In a working-class pub in Lennoxtown this week, 420 miles from London, several men with considerable expertise in the construction of buildings were joined by a former firefighter. As they discussed the implications of their gathered intelligence of the Grenfell fire, gleaned by close reading of the reports, their sorrow turned to anger and a dawning realisation that these lost lives were the collateral damage from an insidious philosophy and credo that has never properly been challenged.

It’s why the demonisation of Jeremy Corbyn has been an intense and a crazed thing: they know that he has the measure of them.

In Scotland we fondly delude ourselves that the patterns of unearned privilege and the gospel of Help Thyself which holds sway in corporate and political England simply doesn’t exist here. Despite the false and contrived recovery of the Conservatives in Scotland this is a much more enlightened and progressive country, isn’t it? Aye, right.

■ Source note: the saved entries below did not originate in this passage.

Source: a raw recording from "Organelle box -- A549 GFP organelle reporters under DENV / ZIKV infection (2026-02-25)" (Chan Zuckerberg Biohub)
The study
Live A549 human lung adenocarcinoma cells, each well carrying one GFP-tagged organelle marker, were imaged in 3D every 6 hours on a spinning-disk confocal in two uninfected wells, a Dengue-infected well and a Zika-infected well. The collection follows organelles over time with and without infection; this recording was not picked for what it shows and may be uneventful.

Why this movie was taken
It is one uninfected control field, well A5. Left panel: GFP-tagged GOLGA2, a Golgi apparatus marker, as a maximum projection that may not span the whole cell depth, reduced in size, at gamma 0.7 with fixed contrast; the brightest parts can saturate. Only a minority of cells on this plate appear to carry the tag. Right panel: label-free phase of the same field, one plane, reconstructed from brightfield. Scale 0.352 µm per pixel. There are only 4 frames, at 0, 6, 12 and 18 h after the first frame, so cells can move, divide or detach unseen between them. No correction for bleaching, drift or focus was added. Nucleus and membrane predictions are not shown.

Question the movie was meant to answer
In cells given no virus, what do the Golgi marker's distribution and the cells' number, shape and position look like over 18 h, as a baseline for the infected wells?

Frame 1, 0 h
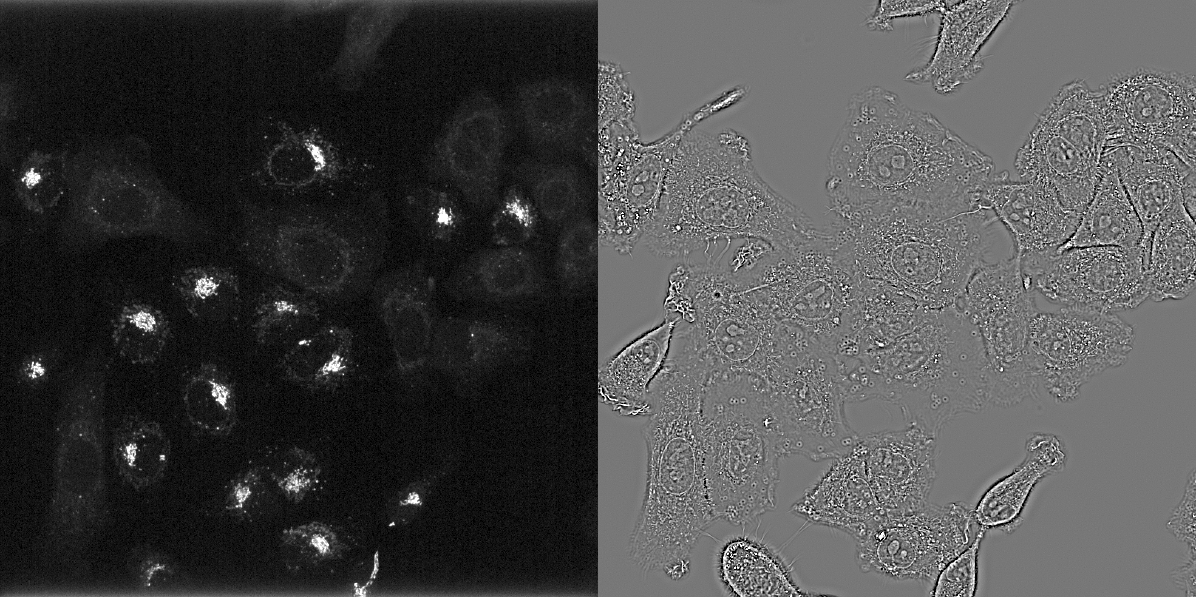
These A549 lung carcinoma cells are in interphase secretory order, each tagged cell keeping its Golgi gathered at one side of the nucleus. GOLGA2 (GM130) is a coiled-coil matrix protein on the cis-Golgi face, where it helps tether vesicles arriving from the ER and supports the linking of stacks into a ribbon. In other mammalian cells, dynein carries Golgi membranes along microtubules toward the centrosome, and mitotic kinases disperse them at division. Dengue and Zika replicate on ER membranes and send their virions out through the Golgi, so this virus-free field shows how much Golgi shape and cell behaviour vary on their own.

About seventeen cells carry bright GOLGA2, mostly as a compact, granular juxtanuclear cluster roughly 6–12 µm long, with scattered puncta and a faint perinuclear haze that may be peripheral Golgi elements, ER-exit-site-associated carriers or unbound protein. Two have a smaller separate patch across the nucleus, so some discontinuity already exists without virus. Neighbours with only a dim cytoplasmic glow probably lack the tag, leaving mainly autofluorescence.

The cells form a subconfluent, spread sheet covering about 70% of the field. Narrower, thicker cells sit at its margins beside bare substrate. Two slender ones in a chain carry the tag, and in one the Golgi is drawn into a thin strand about 13 µm long, so cell shape alone can stretch the organelle. One weakly fluorescent cell in the most crowded group appears to hold two abutting nuclei. No tagged cell shows a clearly mitotic, dispersed Golgi.

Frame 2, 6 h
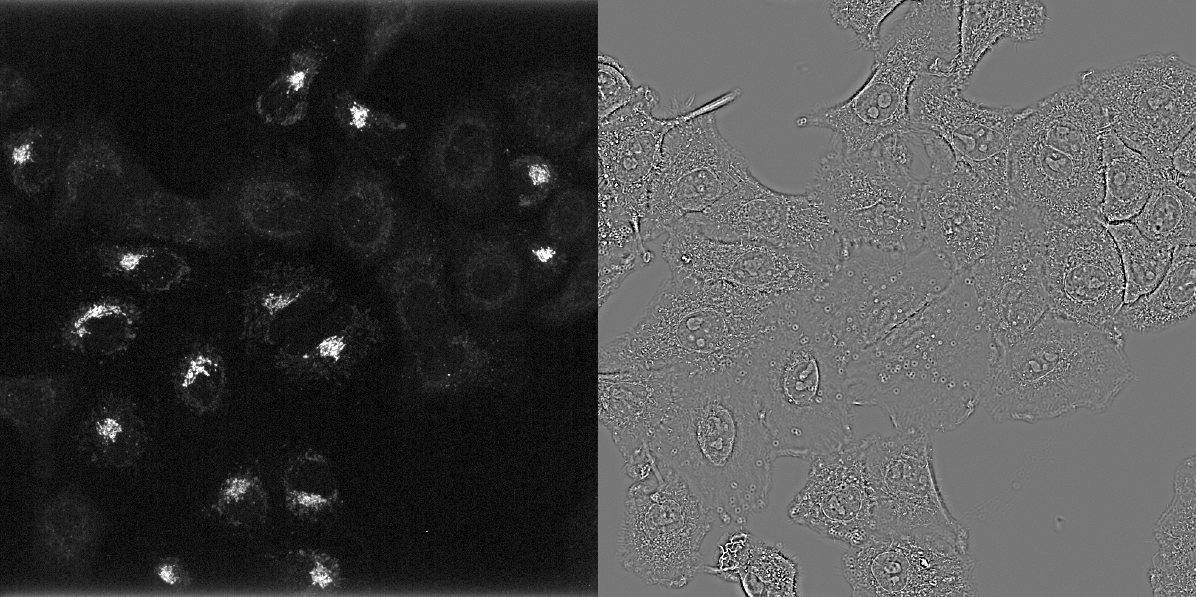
The Golgi stays a juxtanuclear organelle but is remodelled from cell to cell. About fifteen cells still carry bright GOLGA2. Some keep a tight cluster, while in the left-central group one that was compact, about 11 µm long, now stretches around the nucleus as a crescent of about 22 µm, and a neighbour has a looser, branching form. In other cells, RPE1, the ribbon spreads along the nuclear envelope from S phase into G2 (PMC7290758), so this crescent may mark cell-cycle stage; a change of cell shape is the alternative. In the central pair, one Golgi is more drawn out, and the other's separate patch has shrunk to a small spot beside the enlarged main mass, probably by partial rejoining. Crescents and patches alone would therefore not indicate infection.

The sheet also rearranges, its cover rising from about 70% to 76% of the field. Cells now bridge the upper gap to the once-separate group, while the slender tagged cells near the lower right margin are gone, by migration or detachment. Two tagged cells lie side by side near the top where one was. Neither Golgi is halved, and one nucleus keeps the earlier cell's paired round nucleoli, so this is more likely one cell shifting and another moving in than a division. Two dim cells occupy the upper left in place of one; there division and movement cannot be told apart. The cell with two abutting nuclei is unchanged. No tagged cell shows a mitotic Golgi.

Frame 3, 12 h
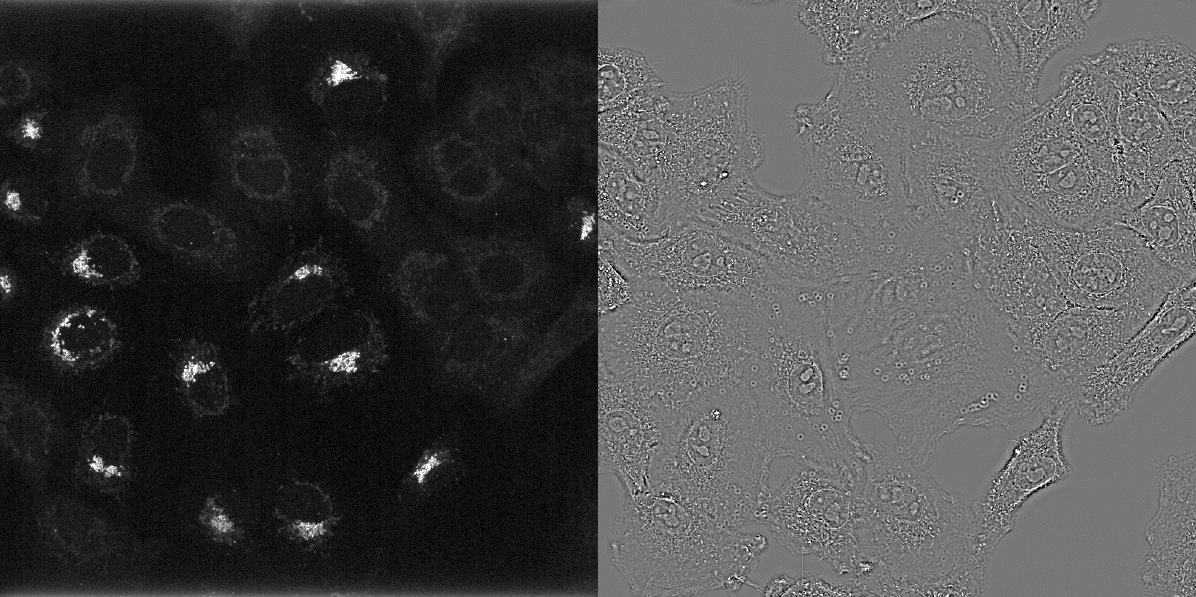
The Golgi of one untreated cell spreads around its nucleus while most neighbours hold a one-sided cluster. In the left-central cell, the 6 h crescent is now a broken arc around more than half of the nuclear rim, with separate GOLGA2 puncta, some over the nucleus in projection. The organelle has thus gone from cluster to crescent to open arc over successive frames. In RPE1 cells the ribbon extends this way through S phase until it largely encircles the nucleus in G2 (PMC7290758), so this cell is probably approaching division; a change of shape or early stress is the alternative. The nucleus is still outlined, so this is not mitotic dispersal. The branching Golgi just below is only slightly shorter and keeps a side arm. In the central pair one Golgi remains a compact cap and the other a thin band about 11 µm long, so remodelling is asynchronous across neighbours.

The sheet closes much of its bare space, cover rising from about 76% to 87%, the largest gain so far. About fourteen bright cells remain, some newly at the edges. One tagged cell now occupies the upper site where two lay; the other has moved off or been lost. An elongated tagged cell now bridges the gap at the lower right, its tips reaching the sheet at both ends and its Golgi, about 12 µm long, aligned with its long axis, probably a migrant. Clearer nuclear outlines in dim cells may partly reflect focus.

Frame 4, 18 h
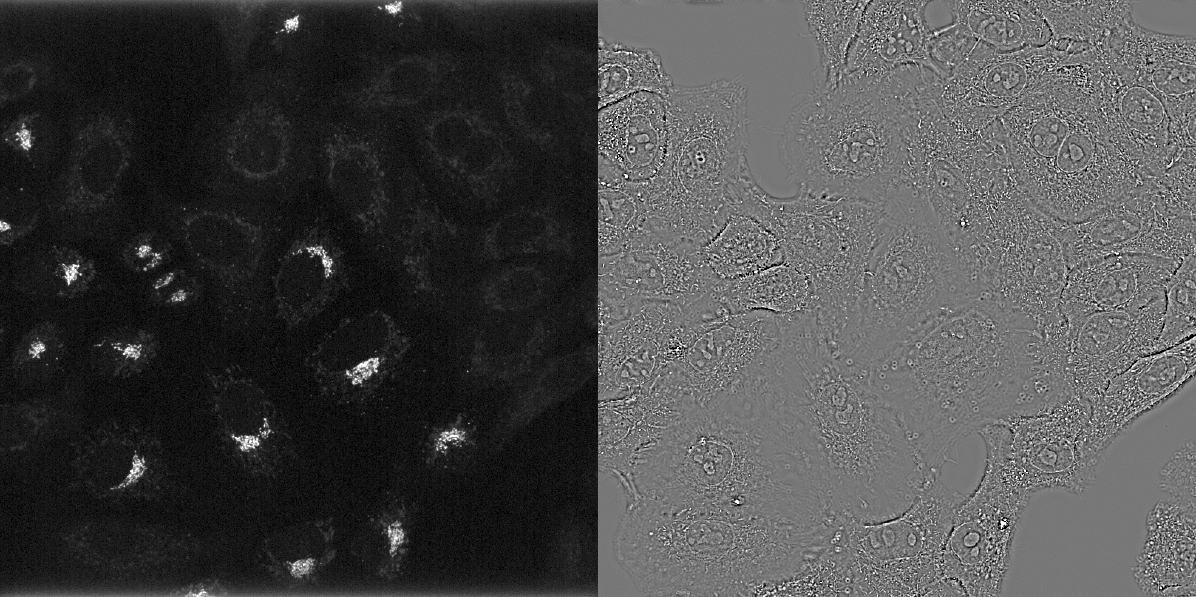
A tagged cell has probably divided in this interval. Left of centre, two small, dense cells now lie side by side where none was at 12 h, each with two GOLGA2 clusters, one near the shared border and a larger one on the far side. In other mammalian cells the Golgi re-forms after mitosis as such unequal "twins", the smaller near the intercellular bridge and later joining the larger beside the centrosome (PMC6713163, PMC4679863), so these are probably late-telophase or early-G1 daughters.

The broken perinuclear arc has gone. Two tagged cells with compact or short-tailed Golgis of about 25 and 36 µm² now meet where the arc cell lay, against about 77 µm² in the arc, so they could be its daughters, already past the twin stage. Alternatively the twin-bearing pair came from it, or its ribbon regathered and a neighbour moved in. Three tagged cells in this group have become five, so besides the twin-bearing pair there was either a second division or an arrival from the edge; six hours leaves this open. About seventeen bright Golgis are now in view, some having entered at the edges.

The upper central cell's Golgi lengthens from about 12 to 15 µm into a crescent while its partner's stays compact. The lower-right migrant now joins the sheet along a broad front beside another newly arrived tagged cell; its Golgi is still about 12 µm long, only slightly wider. Cover rises slowly now, to about 90%. Without virus, Golgi shape thus varies with division and movement.

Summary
These A549 cells keep GOLGA2, a cis-Golgi tethering protein, in a gathered organelle beside the nucleus and continually reshape it. In other mammalian cells, dynein draws Golgi membranes toward the centrosome while tethers help link stacks into a ribbon; shape change and the cell cycle perturb that balance.

At 0 h most tagged cells held a compact cluster, two with a separate patch, and one slender cell had its Golgi drawn into a strand. By 6 h one Golgi had become a crescent and another was looser, and the sheet had bridged its upper gap. At 12 h the crescent had opened into a broken perinuclear arc while neighbours kept one-sided Golgis, so remodelling was asynchronous. At 18 h two small, dense neighbouring cells each held two clusters, probably as daughters just after mitosis, and the arc was gone. Meanwhile, cells spread, migrated and covered more substrate. A lower-right migrant, bridging bare substrate by its tips at 12 h, joined the sheet along a broad front by 18 h, its Golgi length unchanged.

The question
Partly answered. All four frames show juxtanuclear GOLGA2 as the prevailing state without virus, with crescents (6 and 18 h), one broken arc (12 h) and probable post-mitotic twins (18 h). Bright Golgis numbered roughly seventeen, fifteen, fourteen and seventeen, but traffic across the edges means these are not growth or survival rates. Cells flattened, moved and raised their cover from about 70 to 76, 87 and 90% of the field, most between 6 and 12 h. Six-hour gaps hide division and detachment and break some identities. One field cannot set the frequency of each Golgi shape, and projection and focus limit fragment counts. Two other uninfected fields of this dataset widen the range, with spotted Golgis (including a rounded, probably post-mitotic pair) and perinuclear crescents or rings. Infected wells must exceed this variability.

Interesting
1. One Golgi went from cluster (0 h) to crescent (6 h) to broken arc (12 h), the order described in RPE1 cells passing from G1 through S to G2 (PMC7290758). By 18 h it was gone and either the twin-bearing pair or the two cells meeting at its former place could be its daughters. G2 spreading before division is favoured with moderate confidence; reversible ribbon opening remains possible, and parentage is low confidence. Imaging every 5–10 min with a FUCCI cell-cycle reporter would separate these; photobleaching would test ribbon continuity.

2. The two central tagged cells keep their Golgis on roughly opposite, outward sides throughout, most clearly at 12 h. They may be sisters with mirrored polarity, or neighbours orienting away from their contact. The arrangement is moderately certain, its cause low. Lineage tracking, a centrosome marker and E-cadherin disruption would test it.

3. A weakly fluorescent upper-right cell appears to contain two abutting nuclei in all four frames, separated only by a thin line, within one shared cytoplasm. The condition therefore predates filming and was stable for 18 h; earlier failed cytokinesis or fusion could explain it, as could a tightly apposed pair or a lobed nucleus. Confidence that it is binucleate is moderate. Another uninfected field holds a similar tagged cell whose Golgi sits beside the cleft between two nuclei. Membrane and DNA labels in 3D would decide.

We have witnessed the same forces at work in assorted mining disasters over many decades and in the scandal of the workers struck down by asbestosis and the wicked delaying tactics deployed to limit and avoid proper compensation. We have been told about the way we have allowed broken men in the notorious Bellgrove Hotel to be treated like animals for private gain.

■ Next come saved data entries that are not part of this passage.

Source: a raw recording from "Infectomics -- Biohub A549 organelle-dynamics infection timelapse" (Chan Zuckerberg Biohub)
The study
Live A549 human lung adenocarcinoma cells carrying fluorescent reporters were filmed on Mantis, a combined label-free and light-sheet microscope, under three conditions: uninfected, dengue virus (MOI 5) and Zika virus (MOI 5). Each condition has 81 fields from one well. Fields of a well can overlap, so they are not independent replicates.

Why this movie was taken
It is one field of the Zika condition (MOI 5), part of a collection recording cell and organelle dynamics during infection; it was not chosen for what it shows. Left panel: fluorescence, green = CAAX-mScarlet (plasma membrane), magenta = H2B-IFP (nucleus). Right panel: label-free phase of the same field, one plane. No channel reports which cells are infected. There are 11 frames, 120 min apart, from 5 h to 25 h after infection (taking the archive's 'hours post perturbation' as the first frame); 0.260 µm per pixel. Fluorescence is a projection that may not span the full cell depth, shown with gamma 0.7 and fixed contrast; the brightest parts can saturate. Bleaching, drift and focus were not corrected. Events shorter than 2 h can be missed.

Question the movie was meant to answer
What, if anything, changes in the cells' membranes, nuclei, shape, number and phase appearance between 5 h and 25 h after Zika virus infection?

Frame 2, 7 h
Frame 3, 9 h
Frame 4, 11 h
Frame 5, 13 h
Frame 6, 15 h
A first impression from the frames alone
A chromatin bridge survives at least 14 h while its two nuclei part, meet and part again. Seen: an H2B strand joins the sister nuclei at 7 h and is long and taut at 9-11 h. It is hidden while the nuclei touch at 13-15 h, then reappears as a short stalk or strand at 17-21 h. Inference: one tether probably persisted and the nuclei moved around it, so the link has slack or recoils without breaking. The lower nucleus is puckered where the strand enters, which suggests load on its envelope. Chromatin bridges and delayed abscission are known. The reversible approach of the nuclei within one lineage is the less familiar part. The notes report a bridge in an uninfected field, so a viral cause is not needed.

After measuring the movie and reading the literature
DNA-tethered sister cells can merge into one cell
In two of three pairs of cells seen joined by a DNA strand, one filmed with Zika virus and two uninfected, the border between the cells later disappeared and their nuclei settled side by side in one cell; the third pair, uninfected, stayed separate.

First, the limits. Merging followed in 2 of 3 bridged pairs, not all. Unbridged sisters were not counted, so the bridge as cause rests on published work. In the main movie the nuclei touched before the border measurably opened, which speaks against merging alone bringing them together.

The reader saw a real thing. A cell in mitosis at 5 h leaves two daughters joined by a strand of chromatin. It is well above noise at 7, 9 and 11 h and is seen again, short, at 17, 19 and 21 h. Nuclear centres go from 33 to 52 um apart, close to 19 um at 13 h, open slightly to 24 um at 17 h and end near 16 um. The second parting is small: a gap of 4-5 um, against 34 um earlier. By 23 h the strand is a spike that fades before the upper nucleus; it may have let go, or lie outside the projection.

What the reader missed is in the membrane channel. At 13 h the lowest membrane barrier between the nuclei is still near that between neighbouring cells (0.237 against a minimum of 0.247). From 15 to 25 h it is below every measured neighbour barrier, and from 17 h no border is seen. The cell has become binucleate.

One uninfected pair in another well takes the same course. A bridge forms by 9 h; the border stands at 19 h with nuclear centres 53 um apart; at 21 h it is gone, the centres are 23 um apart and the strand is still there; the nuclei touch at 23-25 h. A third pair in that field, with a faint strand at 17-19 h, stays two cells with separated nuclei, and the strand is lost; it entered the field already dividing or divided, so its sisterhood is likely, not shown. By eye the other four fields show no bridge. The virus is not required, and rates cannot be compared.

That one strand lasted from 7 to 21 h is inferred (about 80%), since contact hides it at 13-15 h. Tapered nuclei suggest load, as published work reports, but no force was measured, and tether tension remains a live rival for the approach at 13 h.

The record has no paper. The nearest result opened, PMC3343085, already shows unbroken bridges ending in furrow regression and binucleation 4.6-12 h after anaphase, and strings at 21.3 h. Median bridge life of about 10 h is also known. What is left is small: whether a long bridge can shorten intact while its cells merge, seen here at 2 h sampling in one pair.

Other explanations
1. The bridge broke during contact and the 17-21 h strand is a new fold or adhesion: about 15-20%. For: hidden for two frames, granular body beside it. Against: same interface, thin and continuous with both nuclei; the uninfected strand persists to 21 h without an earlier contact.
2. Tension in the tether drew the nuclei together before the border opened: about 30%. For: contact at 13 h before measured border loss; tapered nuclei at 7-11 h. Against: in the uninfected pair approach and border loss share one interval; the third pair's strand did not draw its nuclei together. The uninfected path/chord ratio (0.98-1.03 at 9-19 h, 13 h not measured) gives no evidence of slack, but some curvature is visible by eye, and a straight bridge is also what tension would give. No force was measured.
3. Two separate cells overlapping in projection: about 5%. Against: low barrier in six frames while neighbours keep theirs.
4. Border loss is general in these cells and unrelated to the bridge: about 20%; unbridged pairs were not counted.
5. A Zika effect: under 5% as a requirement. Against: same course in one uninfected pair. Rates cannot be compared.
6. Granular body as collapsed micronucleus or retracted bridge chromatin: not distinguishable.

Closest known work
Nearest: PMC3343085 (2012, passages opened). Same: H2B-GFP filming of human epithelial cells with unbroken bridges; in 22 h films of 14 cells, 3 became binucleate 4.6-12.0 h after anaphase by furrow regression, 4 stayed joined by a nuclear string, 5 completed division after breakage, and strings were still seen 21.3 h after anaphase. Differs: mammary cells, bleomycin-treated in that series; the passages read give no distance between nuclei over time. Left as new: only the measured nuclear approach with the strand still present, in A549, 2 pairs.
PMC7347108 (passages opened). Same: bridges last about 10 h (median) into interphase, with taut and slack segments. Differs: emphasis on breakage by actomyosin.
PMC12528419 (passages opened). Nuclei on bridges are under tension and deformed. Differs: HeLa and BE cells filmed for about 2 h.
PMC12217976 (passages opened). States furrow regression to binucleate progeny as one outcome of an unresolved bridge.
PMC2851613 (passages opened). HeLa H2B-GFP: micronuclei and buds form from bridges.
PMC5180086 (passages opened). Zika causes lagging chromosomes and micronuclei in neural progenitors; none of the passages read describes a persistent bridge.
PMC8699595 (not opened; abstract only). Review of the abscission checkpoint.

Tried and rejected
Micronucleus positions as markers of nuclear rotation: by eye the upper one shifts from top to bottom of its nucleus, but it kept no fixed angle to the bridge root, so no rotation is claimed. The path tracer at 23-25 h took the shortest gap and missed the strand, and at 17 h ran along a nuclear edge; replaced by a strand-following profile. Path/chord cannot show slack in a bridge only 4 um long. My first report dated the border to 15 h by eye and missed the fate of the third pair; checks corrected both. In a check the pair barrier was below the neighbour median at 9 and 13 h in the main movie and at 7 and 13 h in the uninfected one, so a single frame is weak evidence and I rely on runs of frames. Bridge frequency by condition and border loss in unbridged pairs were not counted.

We see it in the scandal of trafficking in places like Govanhill. Despite 18 years of devolved, unbroken left-wing government in Scotland membership of our senior judiciary and the highest offices of our civil service is still largely an old boys' network born of unearned privilege. More than half the country is still owned by 500 or so private individuals. Absolutely nothing is different in Scotland. And those scattered baubles that make us think we are different – free tuition, care for the elderly, baby boxes – have done nothing to improve the lot of the most vulnerable and needy people in this country.